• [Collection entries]
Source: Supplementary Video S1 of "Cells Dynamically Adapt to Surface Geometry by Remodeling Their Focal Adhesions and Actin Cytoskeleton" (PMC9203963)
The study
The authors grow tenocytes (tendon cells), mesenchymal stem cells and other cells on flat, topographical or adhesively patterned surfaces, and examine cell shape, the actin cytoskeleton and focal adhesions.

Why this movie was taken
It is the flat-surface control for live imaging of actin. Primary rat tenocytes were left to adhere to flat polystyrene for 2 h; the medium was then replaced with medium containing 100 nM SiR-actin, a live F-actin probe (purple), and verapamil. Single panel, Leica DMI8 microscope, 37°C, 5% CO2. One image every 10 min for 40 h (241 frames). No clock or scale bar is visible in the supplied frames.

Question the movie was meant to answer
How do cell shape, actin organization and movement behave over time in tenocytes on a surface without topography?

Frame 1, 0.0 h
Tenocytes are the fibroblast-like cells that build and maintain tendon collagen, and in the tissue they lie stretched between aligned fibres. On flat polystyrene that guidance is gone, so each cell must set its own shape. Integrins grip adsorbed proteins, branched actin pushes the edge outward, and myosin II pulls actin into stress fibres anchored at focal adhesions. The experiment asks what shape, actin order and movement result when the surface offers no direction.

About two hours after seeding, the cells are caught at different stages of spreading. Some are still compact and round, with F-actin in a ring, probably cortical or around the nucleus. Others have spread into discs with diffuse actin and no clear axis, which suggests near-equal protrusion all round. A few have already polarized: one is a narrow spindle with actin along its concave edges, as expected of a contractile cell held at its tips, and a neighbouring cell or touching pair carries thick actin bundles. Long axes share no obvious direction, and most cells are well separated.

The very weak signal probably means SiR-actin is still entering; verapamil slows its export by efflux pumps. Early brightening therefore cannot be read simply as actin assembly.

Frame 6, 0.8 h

• [ACTIVITY] Each entry shown above should be transcribed exactly as written.

• [RESPONSE TO THIS TASK]
Source: Supplementary Video S1 of "Cells Dynamically Adapt to Surface Geometry by Remodeling Their Focal Adhesions and Actin Cytoskeleton" (PMC9203963)
The study
The authors grow tenocytes (tendon cells), mesenchymal stem cells and other cells on flat, topographical or adhesively patterned surfaces, and examine cell shape, the actin cytoskeleton and focal adhesions.

Why this movie was taken
It is the flat-surface control for live imaging of actin. Primary rat tenocytes were left to adhere to flat polystyrene for 2 h; the medium was then replaced with medium containing 100 nM SiR-actin, a live F-actin probe (purple), and verapamil. Single panel, Leica DMI8 microscope, 37°C, 5% CO2. One image every 10 min for 40 h (241 frames). No clock or scale bar is visible in the supplied frames.

Question the movie was meant to answer
How do cell shape, actin organization and movement behave over time in tenocytes on a surface without topography?

Frame 1, 0.0 h
Tenocytes are the fibroblast-like cells that build and maintain tendon collagen, and in the tissue they lie stretched between aligned fibres. On flat polystyrene that guidance is gone, so each cell must set its own shape. Integrins grip adsorbed proteins, branched actin pushes the edge outward, and myosin II pulls actin into stress fibres anchored at focal adhesions. The experiment asks what shape, actin order and movement result when the surface offers no direction.

About two hours after seeding, the cells are caught at different stages of spreading. Some are still compact and round, with F-actin in a ring, probably cortical or around the nucleus. Others have spread into discs with diffuse actin and no clear axis, which suggests near-equal protrusion all round. A few have already polarized: one is a narrow spindle with actin along its concave edges, as expected of a contractile cell held at its tips, and a neighbouring cell or touching pair carries thick actin bundles. Long axes share no obvious direction, and most cells are well separated.

The very weak signal probably means SiR-actin is still entering; verapamil slows its export by efflux pumps. Early brightening therefore cannot be read simply as actin assembly.

Frame 6, 0.8 h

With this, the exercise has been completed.